Based on our experience and expertise in supporting doctors who are faced with a regulatory investigation, we have serious concerns that the proposed updates to this guidance could be misused by employers, colleagues and patients, leaving medical professionals increasingly subject to distressing referrals and investigations.
the new guidance emphasises the importance of effective teamwork and interaction with colleagues. We of course support this principle but in seeking to optimise team dynamics we believe that the GMC is expanding the areas under the purview of the regulator which could be dealt with more proportionately at a local and managerial level. An example is the addition of a requirement for healthcare professionals to be ‘courteous’. While ideally we would all aim to be courteous, compassionate, inclusive and supportive at all times, the reality of practice sometimes makes it highly difficult to showcase these attributes. We are concerned that these changes could see the door being left open to a deluge of subjective referrals raised by disgruntled colleagues, which could be followed by tit-for-tat complaints, with prolonged legal debates about what is and is not considered ‘courteous’ or ‘compassionate’.

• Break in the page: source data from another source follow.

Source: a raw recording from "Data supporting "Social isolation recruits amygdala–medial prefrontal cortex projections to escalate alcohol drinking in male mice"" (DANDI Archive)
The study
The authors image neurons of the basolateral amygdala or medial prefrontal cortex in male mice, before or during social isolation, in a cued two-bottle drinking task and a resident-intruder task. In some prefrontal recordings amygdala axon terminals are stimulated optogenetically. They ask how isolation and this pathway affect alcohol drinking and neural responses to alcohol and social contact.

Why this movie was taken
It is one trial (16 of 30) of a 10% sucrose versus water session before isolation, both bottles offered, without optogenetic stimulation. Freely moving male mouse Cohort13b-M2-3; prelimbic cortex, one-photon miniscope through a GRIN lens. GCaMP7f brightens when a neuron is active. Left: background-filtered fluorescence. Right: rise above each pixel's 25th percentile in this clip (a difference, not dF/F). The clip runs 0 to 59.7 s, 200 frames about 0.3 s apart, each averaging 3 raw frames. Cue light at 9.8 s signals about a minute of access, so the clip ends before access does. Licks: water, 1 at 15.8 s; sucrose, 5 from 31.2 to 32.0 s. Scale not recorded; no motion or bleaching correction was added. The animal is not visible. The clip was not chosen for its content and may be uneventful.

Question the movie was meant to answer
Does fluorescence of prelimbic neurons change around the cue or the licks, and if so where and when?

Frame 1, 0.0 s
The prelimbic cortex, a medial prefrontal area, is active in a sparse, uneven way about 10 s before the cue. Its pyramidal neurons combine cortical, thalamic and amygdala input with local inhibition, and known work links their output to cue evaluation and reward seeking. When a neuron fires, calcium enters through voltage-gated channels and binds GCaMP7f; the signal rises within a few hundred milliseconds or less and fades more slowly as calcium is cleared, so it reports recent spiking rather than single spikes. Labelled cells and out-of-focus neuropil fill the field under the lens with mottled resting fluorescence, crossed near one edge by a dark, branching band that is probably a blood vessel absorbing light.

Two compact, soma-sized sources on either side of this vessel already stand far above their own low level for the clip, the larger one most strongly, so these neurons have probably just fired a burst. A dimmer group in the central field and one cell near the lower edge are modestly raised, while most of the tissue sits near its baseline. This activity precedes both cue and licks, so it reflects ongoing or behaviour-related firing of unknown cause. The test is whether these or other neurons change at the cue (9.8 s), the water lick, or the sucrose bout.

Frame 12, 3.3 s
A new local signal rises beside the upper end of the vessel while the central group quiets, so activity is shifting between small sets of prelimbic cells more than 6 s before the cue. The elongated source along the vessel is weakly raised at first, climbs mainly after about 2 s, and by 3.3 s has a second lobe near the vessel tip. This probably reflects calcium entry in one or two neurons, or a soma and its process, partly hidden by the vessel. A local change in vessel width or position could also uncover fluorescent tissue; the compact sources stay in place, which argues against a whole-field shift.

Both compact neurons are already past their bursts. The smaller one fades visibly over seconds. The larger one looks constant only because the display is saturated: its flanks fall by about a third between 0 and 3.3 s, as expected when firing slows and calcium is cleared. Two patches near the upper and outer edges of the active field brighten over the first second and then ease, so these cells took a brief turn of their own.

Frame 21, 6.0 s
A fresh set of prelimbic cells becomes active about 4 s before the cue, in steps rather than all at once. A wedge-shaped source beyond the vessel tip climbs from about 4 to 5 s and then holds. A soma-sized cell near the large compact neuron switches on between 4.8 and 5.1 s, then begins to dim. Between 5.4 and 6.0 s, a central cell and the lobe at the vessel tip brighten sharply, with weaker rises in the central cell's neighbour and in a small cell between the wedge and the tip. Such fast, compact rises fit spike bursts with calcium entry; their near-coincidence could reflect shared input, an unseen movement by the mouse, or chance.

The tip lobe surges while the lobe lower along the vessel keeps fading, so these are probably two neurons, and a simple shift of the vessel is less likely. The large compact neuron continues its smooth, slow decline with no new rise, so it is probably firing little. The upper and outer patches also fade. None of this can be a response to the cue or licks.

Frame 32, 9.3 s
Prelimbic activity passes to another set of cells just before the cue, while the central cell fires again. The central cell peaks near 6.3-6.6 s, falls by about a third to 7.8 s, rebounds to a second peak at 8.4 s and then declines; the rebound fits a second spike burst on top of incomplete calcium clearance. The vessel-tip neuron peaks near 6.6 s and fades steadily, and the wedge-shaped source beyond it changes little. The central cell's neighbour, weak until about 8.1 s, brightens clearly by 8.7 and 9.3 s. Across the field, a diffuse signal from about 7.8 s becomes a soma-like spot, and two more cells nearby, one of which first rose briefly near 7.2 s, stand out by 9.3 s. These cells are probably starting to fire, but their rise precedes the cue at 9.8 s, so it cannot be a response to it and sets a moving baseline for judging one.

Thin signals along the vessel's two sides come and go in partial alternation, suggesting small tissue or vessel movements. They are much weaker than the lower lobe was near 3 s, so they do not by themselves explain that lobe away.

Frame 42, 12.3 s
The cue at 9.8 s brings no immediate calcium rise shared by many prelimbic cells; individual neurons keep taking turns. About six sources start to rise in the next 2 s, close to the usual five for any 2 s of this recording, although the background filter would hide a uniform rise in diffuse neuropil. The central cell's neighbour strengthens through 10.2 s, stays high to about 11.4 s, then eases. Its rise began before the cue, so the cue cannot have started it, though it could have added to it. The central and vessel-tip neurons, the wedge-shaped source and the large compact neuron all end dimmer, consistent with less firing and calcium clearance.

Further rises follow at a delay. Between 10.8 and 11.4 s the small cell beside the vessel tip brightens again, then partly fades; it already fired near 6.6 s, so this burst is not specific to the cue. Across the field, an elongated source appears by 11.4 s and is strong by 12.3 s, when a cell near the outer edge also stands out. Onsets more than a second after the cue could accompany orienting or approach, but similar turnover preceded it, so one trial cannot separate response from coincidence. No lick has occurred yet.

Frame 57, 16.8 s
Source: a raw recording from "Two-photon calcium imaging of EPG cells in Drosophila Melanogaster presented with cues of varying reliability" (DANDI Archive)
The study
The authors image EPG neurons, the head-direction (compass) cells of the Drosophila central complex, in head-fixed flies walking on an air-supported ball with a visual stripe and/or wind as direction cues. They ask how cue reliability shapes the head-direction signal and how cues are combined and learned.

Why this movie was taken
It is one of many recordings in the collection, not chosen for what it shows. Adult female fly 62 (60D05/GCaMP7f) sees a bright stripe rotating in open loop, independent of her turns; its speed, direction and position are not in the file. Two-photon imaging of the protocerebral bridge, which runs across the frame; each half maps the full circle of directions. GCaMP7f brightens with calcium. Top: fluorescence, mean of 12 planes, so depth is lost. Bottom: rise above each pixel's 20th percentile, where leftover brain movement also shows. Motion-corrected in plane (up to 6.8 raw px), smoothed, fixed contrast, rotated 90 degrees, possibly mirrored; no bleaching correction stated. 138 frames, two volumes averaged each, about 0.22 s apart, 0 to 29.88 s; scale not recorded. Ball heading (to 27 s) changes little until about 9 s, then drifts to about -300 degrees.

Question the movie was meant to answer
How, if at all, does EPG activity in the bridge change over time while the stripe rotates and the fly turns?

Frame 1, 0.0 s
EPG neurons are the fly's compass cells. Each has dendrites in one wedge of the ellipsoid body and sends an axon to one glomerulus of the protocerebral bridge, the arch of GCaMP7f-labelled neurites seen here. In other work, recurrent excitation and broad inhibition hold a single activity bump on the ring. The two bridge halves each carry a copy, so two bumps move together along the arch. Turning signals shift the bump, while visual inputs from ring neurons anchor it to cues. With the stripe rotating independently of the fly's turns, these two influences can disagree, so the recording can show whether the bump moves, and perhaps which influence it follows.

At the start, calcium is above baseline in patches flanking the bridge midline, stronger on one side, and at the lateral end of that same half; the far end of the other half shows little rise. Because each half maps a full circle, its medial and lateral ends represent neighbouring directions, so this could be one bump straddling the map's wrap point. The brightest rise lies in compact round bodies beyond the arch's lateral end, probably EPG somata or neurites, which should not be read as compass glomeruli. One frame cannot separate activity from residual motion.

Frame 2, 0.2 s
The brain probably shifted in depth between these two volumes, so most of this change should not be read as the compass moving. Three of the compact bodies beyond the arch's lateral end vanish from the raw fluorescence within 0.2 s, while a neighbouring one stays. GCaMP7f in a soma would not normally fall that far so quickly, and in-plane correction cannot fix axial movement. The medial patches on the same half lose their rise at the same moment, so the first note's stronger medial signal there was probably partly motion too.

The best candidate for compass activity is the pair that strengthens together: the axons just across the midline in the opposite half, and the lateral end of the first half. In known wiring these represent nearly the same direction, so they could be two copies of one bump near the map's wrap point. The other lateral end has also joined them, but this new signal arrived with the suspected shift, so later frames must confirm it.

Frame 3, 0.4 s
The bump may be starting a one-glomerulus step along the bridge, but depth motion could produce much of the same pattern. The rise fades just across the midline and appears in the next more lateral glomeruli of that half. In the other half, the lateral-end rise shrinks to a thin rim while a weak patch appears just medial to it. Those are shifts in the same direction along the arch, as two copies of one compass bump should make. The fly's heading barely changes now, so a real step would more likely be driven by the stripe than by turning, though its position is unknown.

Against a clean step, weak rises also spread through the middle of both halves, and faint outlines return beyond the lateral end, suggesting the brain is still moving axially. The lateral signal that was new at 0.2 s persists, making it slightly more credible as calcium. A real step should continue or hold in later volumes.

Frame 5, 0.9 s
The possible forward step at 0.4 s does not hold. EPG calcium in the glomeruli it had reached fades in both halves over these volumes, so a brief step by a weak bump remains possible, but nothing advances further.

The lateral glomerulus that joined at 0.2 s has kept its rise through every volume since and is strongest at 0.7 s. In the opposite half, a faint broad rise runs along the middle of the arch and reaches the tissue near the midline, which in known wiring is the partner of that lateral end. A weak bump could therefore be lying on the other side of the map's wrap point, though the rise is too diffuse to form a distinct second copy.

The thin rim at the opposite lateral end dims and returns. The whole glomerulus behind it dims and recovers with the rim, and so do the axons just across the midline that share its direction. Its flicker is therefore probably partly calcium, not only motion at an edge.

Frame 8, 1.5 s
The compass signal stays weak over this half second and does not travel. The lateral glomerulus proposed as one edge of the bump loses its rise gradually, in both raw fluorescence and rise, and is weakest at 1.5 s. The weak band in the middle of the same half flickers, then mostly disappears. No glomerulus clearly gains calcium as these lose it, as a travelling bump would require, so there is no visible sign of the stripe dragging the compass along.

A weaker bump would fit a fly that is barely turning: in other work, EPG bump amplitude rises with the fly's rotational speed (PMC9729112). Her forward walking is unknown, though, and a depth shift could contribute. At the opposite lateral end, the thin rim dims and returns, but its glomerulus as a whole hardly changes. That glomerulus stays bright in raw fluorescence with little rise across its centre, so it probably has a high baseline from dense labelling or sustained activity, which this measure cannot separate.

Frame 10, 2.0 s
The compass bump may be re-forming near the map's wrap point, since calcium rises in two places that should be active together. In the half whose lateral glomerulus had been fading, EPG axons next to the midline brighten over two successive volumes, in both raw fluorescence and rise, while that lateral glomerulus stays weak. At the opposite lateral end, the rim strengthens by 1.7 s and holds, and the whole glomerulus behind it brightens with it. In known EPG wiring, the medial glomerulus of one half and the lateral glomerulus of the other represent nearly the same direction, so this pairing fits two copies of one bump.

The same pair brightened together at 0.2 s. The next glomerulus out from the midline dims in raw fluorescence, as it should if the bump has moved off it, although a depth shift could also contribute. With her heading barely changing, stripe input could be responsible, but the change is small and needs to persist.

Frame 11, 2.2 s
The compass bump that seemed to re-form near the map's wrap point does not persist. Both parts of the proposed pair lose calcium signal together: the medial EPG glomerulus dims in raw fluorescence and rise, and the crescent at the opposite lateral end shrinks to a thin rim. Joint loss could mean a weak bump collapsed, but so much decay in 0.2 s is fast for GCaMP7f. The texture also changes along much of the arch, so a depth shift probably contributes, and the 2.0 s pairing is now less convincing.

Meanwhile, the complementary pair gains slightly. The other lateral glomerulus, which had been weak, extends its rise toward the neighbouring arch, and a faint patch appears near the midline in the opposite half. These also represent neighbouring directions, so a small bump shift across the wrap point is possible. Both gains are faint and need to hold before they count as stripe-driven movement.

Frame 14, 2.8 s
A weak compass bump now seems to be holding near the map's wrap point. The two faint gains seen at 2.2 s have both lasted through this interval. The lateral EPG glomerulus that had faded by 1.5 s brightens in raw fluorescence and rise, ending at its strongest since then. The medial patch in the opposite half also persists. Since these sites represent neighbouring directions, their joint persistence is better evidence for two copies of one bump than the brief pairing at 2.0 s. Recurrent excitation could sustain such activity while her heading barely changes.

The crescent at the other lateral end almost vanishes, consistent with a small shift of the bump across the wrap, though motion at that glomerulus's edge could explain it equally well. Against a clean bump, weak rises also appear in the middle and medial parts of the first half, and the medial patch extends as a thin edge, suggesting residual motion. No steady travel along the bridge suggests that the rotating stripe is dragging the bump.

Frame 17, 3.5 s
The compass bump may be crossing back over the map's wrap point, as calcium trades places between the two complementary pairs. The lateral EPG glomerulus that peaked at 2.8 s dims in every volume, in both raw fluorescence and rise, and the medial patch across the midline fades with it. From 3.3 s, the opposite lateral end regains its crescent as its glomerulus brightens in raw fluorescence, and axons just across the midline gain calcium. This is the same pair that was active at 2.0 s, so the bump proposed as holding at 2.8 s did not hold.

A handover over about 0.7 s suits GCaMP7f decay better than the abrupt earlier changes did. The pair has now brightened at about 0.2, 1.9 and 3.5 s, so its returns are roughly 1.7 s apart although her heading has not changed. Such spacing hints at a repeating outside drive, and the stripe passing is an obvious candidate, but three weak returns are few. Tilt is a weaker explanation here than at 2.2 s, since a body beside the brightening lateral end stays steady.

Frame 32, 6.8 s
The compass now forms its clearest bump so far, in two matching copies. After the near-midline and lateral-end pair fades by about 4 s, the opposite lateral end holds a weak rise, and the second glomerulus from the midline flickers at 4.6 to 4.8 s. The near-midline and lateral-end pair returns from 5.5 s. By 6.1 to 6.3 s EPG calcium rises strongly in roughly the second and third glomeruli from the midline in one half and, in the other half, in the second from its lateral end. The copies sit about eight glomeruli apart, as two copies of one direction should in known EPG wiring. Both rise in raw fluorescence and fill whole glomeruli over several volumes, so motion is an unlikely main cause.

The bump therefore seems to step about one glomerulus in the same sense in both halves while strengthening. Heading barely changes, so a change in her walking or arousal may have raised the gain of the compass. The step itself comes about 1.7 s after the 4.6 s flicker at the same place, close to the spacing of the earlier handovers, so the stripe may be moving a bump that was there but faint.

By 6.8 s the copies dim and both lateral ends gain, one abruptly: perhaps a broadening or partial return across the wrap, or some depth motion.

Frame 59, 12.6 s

Similarly, the revised version includes the requirement for healthcare professionals to treat patients with kindness, courtesy and respect. While of course it would be desirable for all doctors to be kind and courteous measuring those attributes is very challenging. Also, must a doctor who is a not kind to a patient be referred to the regulator? What is the threshold for when this becomes an issue that calls into question a doctor’s fitness to practice? In our view, being respectful to patients is a must, and while being kind and courteous are desirable attributes, they are too subjective and emotive terms to set the bar for referrals to a regulator.
The GMC aim to publish a final version of an update Good medical practice in 2023. In the meantime, we know the GMC are digesting the large number of submissions they have received. We will continue to meet with the GMC throughout this time to influence the drafting of the final version with the aim of ensuring it is as good as it can be for our members.